One-Time Moms Facing Secondary Infertility

After giving birth to her first child 11 years ago, Julia Indichova was trying desperately — and unsuccessfully — to have a second.

Doctors said she had no chance of conceiving another child, because of her age, 42, and a high hormone level.

Indichova was facing something known as "secondary infertility." The term refers to infertility in women who became pregnant at an earlier stage of their life but are now having difficulty conceiving. By some estimates, the problem accounts for one-third of all visits to fertility specialists. An estimated 3 million couples struggle with secondary infertility, almost double the number from 1995.

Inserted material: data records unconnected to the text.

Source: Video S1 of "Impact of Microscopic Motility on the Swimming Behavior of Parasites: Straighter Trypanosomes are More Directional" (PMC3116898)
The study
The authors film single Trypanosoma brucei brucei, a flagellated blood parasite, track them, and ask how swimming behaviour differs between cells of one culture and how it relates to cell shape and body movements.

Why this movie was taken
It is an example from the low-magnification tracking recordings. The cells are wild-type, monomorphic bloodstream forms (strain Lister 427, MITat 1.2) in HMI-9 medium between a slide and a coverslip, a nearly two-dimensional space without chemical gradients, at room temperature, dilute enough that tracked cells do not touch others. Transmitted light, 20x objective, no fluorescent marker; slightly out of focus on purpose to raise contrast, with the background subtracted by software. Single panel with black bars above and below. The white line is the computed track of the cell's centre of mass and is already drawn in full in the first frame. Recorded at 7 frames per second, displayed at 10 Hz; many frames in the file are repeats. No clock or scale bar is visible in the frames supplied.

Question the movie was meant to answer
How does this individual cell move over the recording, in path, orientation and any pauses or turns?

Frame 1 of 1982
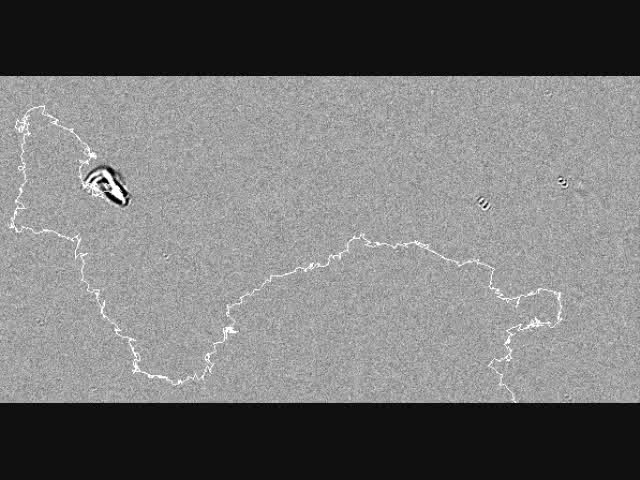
The system is a single bloodstream-form trypanosome, which swims with one flagellum attached along most of its elongated body. From other work, the flagellum emerges near the posterior end and runs to the anterior tip, where its free end extends beyond the body. Dynein-driven bending waves usually travel from this tip toward the base and pull the cell flagellum-first, while waves running the other way can back it up or reorient it. A corset of microtubules beneath the membrane makes the body elastic, so each beat also bends the cell. At this scale viscosity dominates and coasting is negligible, so progress depends on continued beating.

With no gradient or touching neighbour, the recording tests how this cell's own motor and body shape set its path, turns and pauses. The cell is now strongly bent, with an arched part joined to a straighter arm, probably a snapshot of beating or turning. Defocus hides the flagellum, so I cannot yet assign anterior and posterior. The cell sits at a small tangle at one end of its precomputed track, probably the start. Beyond it the track shows long, directed stretches with fine jitter, broken by sharp turns and compact knots, suggesting net travel interrupted by reorientation or stalling. Motion itself remains to be seen.

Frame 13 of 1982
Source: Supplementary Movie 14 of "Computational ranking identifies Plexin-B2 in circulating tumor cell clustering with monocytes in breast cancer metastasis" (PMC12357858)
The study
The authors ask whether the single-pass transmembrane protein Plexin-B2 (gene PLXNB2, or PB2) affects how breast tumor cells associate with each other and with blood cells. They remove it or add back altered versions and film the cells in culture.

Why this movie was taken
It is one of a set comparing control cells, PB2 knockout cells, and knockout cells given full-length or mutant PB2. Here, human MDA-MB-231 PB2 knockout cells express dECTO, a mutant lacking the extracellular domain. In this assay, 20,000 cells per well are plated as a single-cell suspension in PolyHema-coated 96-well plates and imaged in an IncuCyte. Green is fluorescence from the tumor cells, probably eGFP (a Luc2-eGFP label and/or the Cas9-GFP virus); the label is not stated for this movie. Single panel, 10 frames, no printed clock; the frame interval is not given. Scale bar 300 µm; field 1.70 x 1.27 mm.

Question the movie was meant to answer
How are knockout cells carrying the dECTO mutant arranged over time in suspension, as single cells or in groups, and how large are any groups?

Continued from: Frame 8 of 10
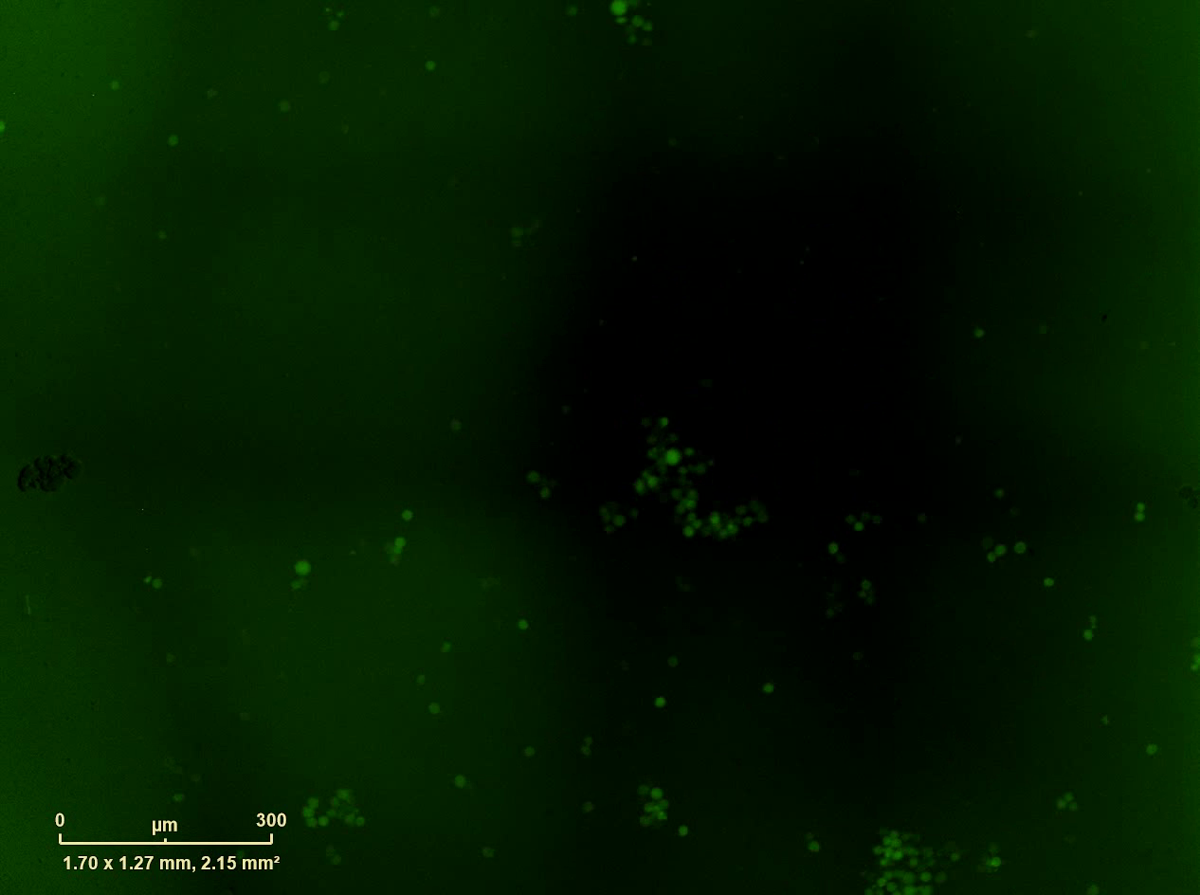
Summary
PolyHema denies these cells a floor to grip, so grouping depends on transport bringing cells together and on cell–cell bonds resisting separation. Times can only be given as frame numbers, and frame 10 repeats frame 9. In frame 1, the dECTO cells were mostly round singles, with a few touching pairs. By frame 2, about 80 lay in a loose patch, which lengthened to nearly 480 µm in frame 3 as neighbours linked on, folded into a band in frame 4 and broke in frame 5. A second patch of over 100 cells closed up in frame 5 and gave way to a chain, clump and curved band in frame 6. One group of about 40 cells around a large cell rounded up in frame 7 and opened into a bent band in frame 8, while the neighbouring chain had gone, probably carried away. In frame 9 the field held only small compact groups and singles. Visible cells fell by more than half after frame 5, at least partly because groups left the view. Weak, reversible adhesion plus drift fits best, though passive crowding may explain much of it.

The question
The dECTO knockout cells go from mainly single cells (frame 1) to a mixture of singles, small groups and large, loose, changeable collections. Small groups usually contain about 3 to 20 cells; larger ones hold roughly 40 to more than 100 and can extend 300–480 µm (frames 2–8). At the end (frames 9–10), the largest groups in view hold about 20 to 30 cells and span about 100 µm, beside smaller clusters and singles. They have overlapping cells but ragged outlines; none is a smooth ball. The movie answers arrangement and approximate size partly: counts are estimates, the view shifts, and groups leave the field.

It cannot by itself show whether dECTO changes clustering. The matched control field also passes through loose sheets of round cells, but ends with a group of several hundred. The knockout field forms groups of hundreds by frames 6–7, then loses them from view and ends with small clumps, as here. One drifting field per condition cannot rank them. In other work, full-length Plexin-B2 binds itself between cells and moderately aids aggregation (PMC1215486), and a mutant without the extracellular domain barely rescued knockout stem-cell colonies (PMC8517024), so limited bonding would be plausible here.

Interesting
1. Groups lengthen, break and re-form, like a collection with weak bonds and little contractile tension (frames 3–8). Confidence is high for the rearrangement, low for the cause, since control groups also look loose early on. Gentle controlled shear, with and without CD44 or ICAM1 blockade, and comparison with inert beads would separate bonding from passive collection.

2. One large cell, about 20–25 µm wide, stays within a group of roughly 30 to 40 cells (frames 5–8) that changes shape more than number. It could be a polyploid cell that offers more contact area, a tight doublet, or a chance member. Confidence in any seeding role is low. DNA and membrane staining, then tracking many large and ordinary cells, would test it.

3. Single cells stay put more often than grouped cells. Over each step from frame 6 to 8, about 30–40% of isolated cells stayed within 7 µm, against about 10% of grouped cells. They may be caught on flaws in the coating, so some could stay single because they never meet others. Confidence is moderate. Repeating the assay in low-attachment plates or hanging drops, with mapped stationary positions, would test this.

Indichova succeeded in finding her own path to becoming pregnant for a second time, which for her consisted of practicing both vegetarianism and yoga. She has written a book about her experience, Inconceivable: A Woman's Triumph over Despair and Statistics, and teaches classes to other mothers dealing with secondary infertility.

Late Start on Motherhood

Dr. Sami David, a fertility specialist from Mount Sinai Hospital in New York who has treated many women with secondary infertility, said the numbers are on the rise for a reason.

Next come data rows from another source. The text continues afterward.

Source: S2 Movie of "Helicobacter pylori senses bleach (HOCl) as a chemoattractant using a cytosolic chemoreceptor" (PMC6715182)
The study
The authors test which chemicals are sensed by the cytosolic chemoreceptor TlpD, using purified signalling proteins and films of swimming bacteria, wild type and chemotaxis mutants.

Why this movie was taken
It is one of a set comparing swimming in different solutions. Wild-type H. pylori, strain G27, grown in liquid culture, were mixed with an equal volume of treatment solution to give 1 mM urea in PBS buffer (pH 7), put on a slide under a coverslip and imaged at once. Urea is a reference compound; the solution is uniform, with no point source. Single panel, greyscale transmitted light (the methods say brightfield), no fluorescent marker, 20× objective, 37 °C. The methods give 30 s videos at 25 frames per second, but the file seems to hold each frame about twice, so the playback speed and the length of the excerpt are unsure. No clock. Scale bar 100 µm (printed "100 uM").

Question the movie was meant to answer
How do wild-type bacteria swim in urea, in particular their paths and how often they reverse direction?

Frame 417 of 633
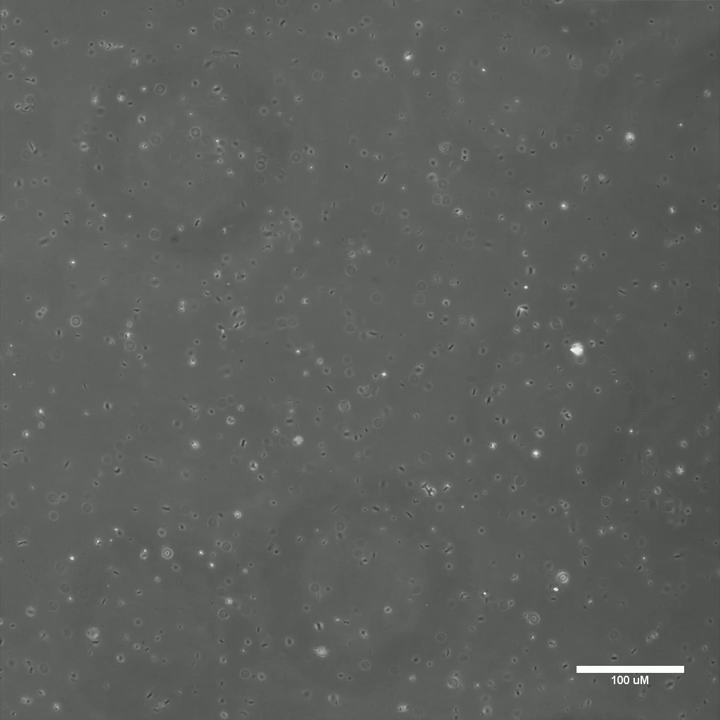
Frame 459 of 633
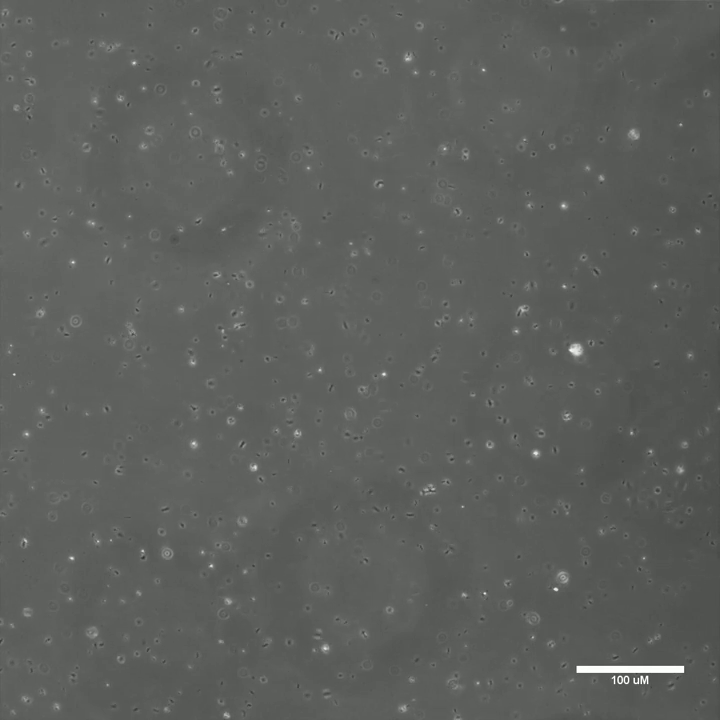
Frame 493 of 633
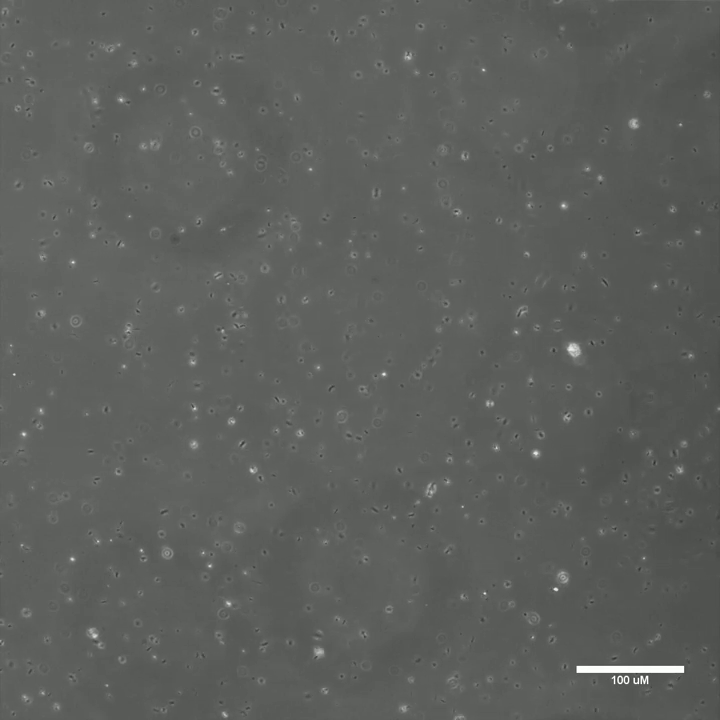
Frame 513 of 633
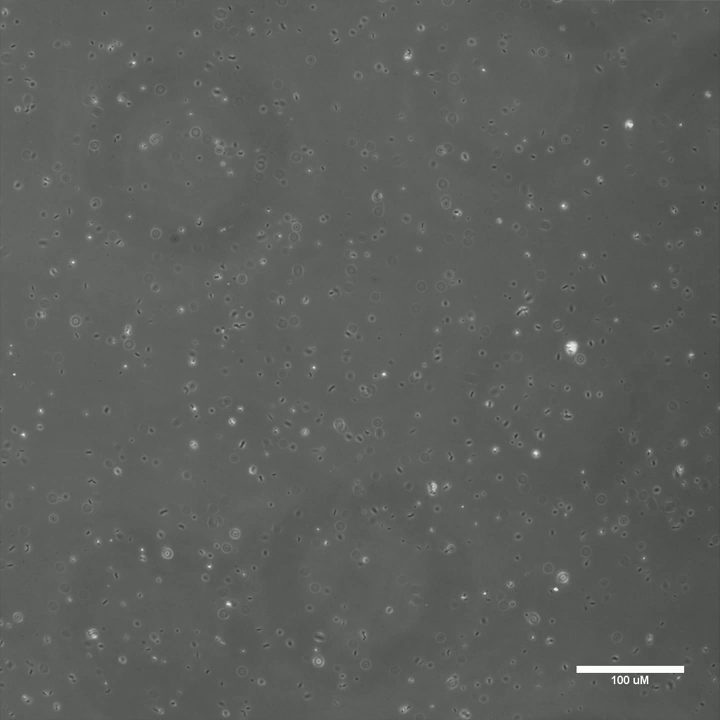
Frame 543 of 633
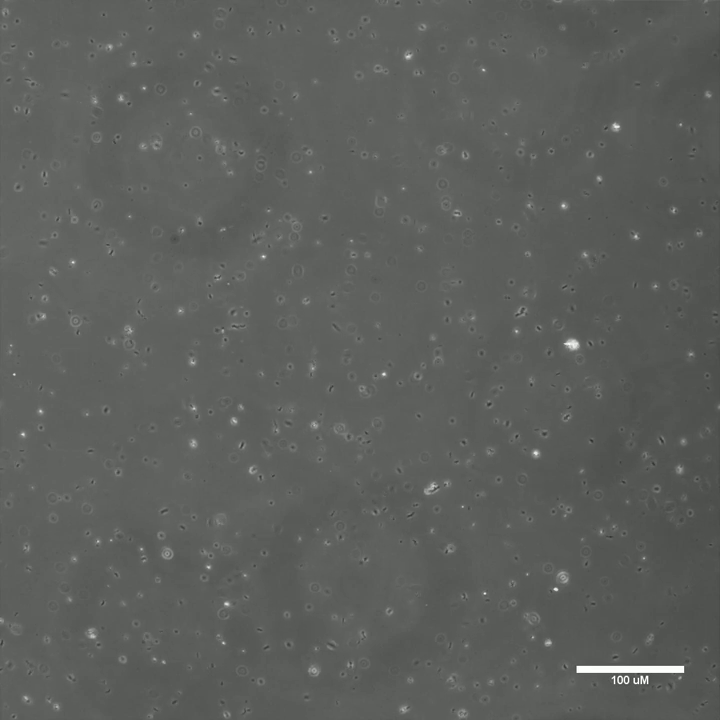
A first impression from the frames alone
A body stationary for most of the film comes into tighter focus, starts to move, speeds up and glides tens of µm. Frames: this body keeps nearly the same place from frame 1 to about 434. Its image tightens by about 452. It creeps by about 506, then glides up and right, roughly 18 µm over 524-560 and faster still around 578-596. By 633 it has gone about 60 µm and lies beside the former runner. Nearby fixed bright bodies keep their places and focus, so this is not a stage or focus shift. Inference: this looks like a transition from attached or stalled to self-propelled, with a depth change before travel. If so, some non-moving bodies counted as non-motile are motile but held. Capture by a passing swimmer, or a local current, could look the same.

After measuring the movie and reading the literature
A held bacterium breaks loose and travels off
In a film of stomach bacteria in dilute urea, one out-of-focus body that had sat against a neighbour for two thirds of the clip stepped about 7 µm away, paused, and then travelled about 60 µm at an ordinary swimming speed, most simply (but not proven) a stuck live bacterium coming free.

H. pylori swims by rotating a polar bundle of flagella, so a live cell caught on a neighbour or on glass can look dead until it comes free. The first reader thought one striped body in the urea film did this. Three things that would prove it are missing: a non-motile control, sight of flagella, and a clear view of where a visiting rod went.

What is seen, in one body: for 217 kept frames (file frames 1-433) it stays within a few pixels against a small dark neighbour, jiggling as a passive object would. Between 433 and 457 it steps 6-7 µm away and the dark body is left behind. A thin line seems to join them for a while, but in so compressed a film I give it only even odds of being real. After a pause of about 15 kept frames the body leaves from 489, covering about 60 µm almost in a straight run, while neighbours show no common drift. Its speed lies within the range of 203 movers in the film, about 26 µm/s at the stated 25 fps.

The image texture, steady while held, starts to flicker at the step. A rolling cell would do this, but so would a change of height, and some slow bodies flicker as much. Nothing shows a working motor before release.

A rod reaches the pair 14 kept frames before the step. Of two such visits, one was followed by release. It may have knocked the body loose, or towed it, or merely passed.

Starting from rest is not peculiar to this body: of 13 candidates drawn in one check, 7 were clear by eye, 3 in this film, 2 in wild type in buffer and 2 in the cheA mutant in buffer. None was clear of 2 drawn in the tlpD film, and the HOCl candidates were not checked. So such starts can occur without urea and without CheA; what causes them is untested.

The paper's swim-assay text, Fig 5, S7 Fig and S2 Table do not mention or plot this. Its tracking drops bodies that hardly move, so they are not counted as non-motile. The nearest known work is H. pylori rotating while stuck in acid mucin; what remains is one filmed release in buffer.

Verdict: observation confirmed; held-then-swimming likely (0.62), not shown. 'Depth change before travel' is only partly right, as focus and position changed together in the first step. An ordinary event for swimming bacteria.

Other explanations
(a) A visitor knocks the pair loose (compatible with the best explanation), about 0.3. For: a dark rod arrives from lower left at 391-405 and reaches the junction, 14 kept frames before the step. Against: of two comparable visits before release (frames 15-27 and 395-403) only 1 was followed by it; a third disturbance at 453 came after the step had begun. Chance of such closeness roughly 0.2 (inference).
(b) The visitor stays and tows a passive body, 0.2. For: its exit after 411 is not seen; the body shows no active motion before; texture changes after the visit. Against: no rod is visible beside it through the glide; travel starts 41 kept frames after contact; no slowing by load is evident.
(c) Local current or stage/focus shift, 0.03. Against: median neighbour drift about 0.
(d) Two bodies swapped, 0.04. Against: continuous frames and emptied origin.
(e) Sister cells parting, 0.08. For: close partner and line. Against: nothing about division can be resolved.
(f) For the line only: codec residue, about 0.5. It is a few pixels wide, nearly unchanged over 457-467, fades by 469, and similar streaks occur elsewhere.

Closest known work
Nearest: PMC10673263 (opened): H. pylori stuck in acid mucin gel by body or flagella rotate without travelling. Same: held H. pylori with working motor. Differs: gel and acid; release not found in the passages read. Left as new: one filmed release in plain buffer, and only as a single example.
PMC5155295 (opened): P. aeruginosa near glass alternates swimming with pauses; stuck cells filtered out. Other species.
PMC13393416 (opened): G27 cells bind one another through AlpA/AlpB; flagella not needed, motility may limit aggregation. Bulk assay; single-cell escape not found in the passages read.
PMC7834020 (opened): tethered-cell assays are difficult in H. pylori. No release in passages read.
PMC10058440 (opened): review, repeats that stuck cells' flagella rotate.
Abstract only: PMC5491521 (reversible tethers), PMC7326100 (jammed E. coli escape by reversing), PMC13188907 (P. aeruginosa confined pauses and escape).

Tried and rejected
Bulk drift and focus shift. Codec refresh as cause. Tracker swap. Brightening at 385 dropped as biology, since it coincides with a refresh. 'Texture proves a turning motor' dropped: values overlap with some slow bodies. Release rates between solutions not compared: candidates include swaps and drift. Automatic scale bar failed; first texture run gave no output.

"It is often because women are waiting longer to start having children," David said. Most of his patients had their first child when they were about 35, then waited several years to have a second. But by ages 39 or 40, it becomes more difficult to conceive.

Often, doctors can pinpoint the problem by looking at the woman's medical history, along with the man's.

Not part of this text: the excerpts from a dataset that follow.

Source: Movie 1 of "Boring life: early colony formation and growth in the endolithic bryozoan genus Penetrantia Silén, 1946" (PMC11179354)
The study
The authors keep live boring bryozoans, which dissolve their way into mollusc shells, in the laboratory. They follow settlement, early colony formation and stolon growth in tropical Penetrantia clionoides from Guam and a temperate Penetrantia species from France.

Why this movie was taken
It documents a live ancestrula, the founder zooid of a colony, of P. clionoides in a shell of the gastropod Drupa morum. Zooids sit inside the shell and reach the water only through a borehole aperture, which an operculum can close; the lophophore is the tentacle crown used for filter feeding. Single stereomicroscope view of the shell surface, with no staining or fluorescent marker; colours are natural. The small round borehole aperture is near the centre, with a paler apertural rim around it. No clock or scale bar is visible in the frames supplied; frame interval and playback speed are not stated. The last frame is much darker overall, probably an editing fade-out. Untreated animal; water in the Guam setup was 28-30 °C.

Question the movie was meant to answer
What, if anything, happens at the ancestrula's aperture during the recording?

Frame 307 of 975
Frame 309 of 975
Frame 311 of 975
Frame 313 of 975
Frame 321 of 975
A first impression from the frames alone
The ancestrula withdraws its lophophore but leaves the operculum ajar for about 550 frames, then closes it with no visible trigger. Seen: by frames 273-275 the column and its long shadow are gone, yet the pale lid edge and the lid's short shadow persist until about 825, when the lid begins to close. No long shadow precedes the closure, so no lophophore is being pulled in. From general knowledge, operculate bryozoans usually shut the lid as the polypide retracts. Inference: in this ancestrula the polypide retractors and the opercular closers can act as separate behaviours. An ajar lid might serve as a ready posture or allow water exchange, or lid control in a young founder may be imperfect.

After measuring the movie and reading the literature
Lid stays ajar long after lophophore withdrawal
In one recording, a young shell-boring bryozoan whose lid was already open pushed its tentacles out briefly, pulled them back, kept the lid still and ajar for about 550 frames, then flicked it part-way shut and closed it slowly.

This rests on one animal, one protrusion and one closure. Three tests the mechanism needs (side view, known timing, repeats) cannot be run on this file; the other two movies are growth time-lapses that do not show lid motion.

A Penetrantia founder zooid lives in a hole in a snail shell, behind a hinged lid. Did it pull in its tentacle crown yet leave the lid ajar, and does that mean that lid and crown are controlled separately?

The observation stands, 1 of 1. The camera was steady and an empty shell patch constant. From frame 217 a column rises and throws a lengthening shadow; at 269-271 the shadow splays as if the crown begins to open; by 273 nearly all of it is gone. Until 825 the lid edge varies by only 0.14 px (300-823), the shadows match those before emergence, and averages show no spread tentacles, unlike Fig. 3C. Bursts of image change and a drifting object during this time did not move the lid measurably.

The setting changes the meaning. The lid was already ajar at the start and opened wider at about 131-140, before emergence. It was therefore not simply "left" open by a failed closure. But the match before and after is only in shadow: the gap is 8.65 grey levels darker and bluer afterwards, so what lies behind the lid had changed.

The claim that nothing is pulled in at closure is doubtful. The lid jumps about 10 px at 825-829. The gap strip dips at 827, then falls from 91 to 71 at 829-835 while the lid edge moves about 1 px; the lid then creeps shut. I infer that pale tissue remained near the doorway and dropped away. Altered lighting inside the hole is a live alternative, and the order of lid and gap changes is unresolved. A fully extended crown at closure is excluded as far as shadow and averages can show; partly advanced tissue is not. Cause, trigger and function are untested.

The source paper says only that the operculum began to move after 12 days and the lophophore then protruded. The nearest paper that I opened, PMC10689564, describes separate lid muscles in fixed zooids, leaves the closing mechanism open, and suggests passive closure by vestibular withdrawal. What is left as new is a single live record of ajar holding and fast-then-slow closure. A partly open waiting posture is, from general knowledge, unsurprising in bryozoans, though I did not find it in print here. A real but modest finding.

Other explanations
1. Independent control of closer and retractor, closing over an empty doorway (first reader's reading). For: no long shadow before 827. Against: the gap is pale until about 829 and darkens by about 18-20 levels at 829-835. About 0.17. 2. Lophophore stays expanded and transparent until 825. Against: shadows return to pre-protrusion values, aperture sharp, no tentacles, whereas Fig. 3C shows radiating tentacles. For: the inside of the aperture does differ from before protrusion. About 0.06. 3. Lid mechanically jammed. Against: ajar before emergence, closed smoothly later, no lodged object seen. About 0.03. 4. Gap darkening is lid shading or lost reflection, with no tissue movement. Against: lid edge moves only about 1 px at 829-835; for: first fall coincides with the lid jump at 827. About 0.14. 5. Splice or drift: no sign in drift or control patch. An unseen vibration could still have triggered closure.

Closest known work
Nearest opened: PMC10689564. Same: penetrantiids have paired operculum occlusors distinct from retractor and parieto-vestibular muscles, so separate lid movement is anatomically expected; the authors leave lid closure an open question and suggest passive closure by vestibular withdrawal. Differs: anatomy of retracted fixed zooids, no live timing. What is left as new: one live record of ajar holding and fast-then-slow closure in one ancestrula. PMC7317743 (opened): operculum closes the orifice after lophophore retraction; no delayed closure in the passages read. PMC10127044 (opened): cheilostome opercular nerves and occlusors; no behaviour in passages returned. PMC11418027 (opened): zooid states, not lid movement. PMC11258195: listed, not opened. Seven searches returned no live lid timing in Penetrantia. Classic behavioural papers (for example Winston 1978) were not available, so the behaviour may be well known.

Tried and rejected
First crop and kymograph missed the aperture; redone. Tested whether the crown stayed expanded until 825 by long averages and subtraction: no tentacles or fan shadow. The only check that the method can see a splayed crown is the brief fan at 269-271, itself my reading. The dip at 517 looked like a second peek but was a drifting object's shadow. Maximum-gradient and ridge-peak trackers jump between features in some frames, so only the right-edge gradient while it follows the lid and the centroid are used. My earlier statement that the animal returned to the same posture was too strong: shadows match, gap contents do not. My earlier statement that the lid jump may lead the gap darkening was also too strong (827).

"Find out if anything has happened to either of their lives or their health in the interim," David said. "[Women] might have hormonal problems, or the quality of their eggs may have declined."

Doctors will typically ask whether a woman's menstrual cycle has changed, and measure her hormones with blood tests. Progesterone is the most important hormone involved in pregnancy, and a low progesterone level is the most common cause for secondary infertility. The low levels occur either because of a woman's age or from too much strenuous exercise, David said.

Process of Elimination

There is usually more than one factor to blame, so you have to go through the possibilities and eliminate them one by one, David said. The man could be causing the problem.

"If the man has a varicose vein, a vein around the testes, the sperm may be adequate on their first achievement of a pregnancy," David said. "Then subsequently, three or four years later that same vein is now creating semen that is not quite as good quality. So you have to turn towards the male in the partnership as well and see if he is still as good as he was, say, three years, four years, earlier."

The cause could also be the husband having a genetic disorder which results in chromosomal damage, or a thyroid problem that can make a man's testosterone level drop. It could also be environmental: Jacuzzi baths can affect a man's sperm.

"Then you look into other possibilities, infections," David said. "Even the minor infections may cause difficulty."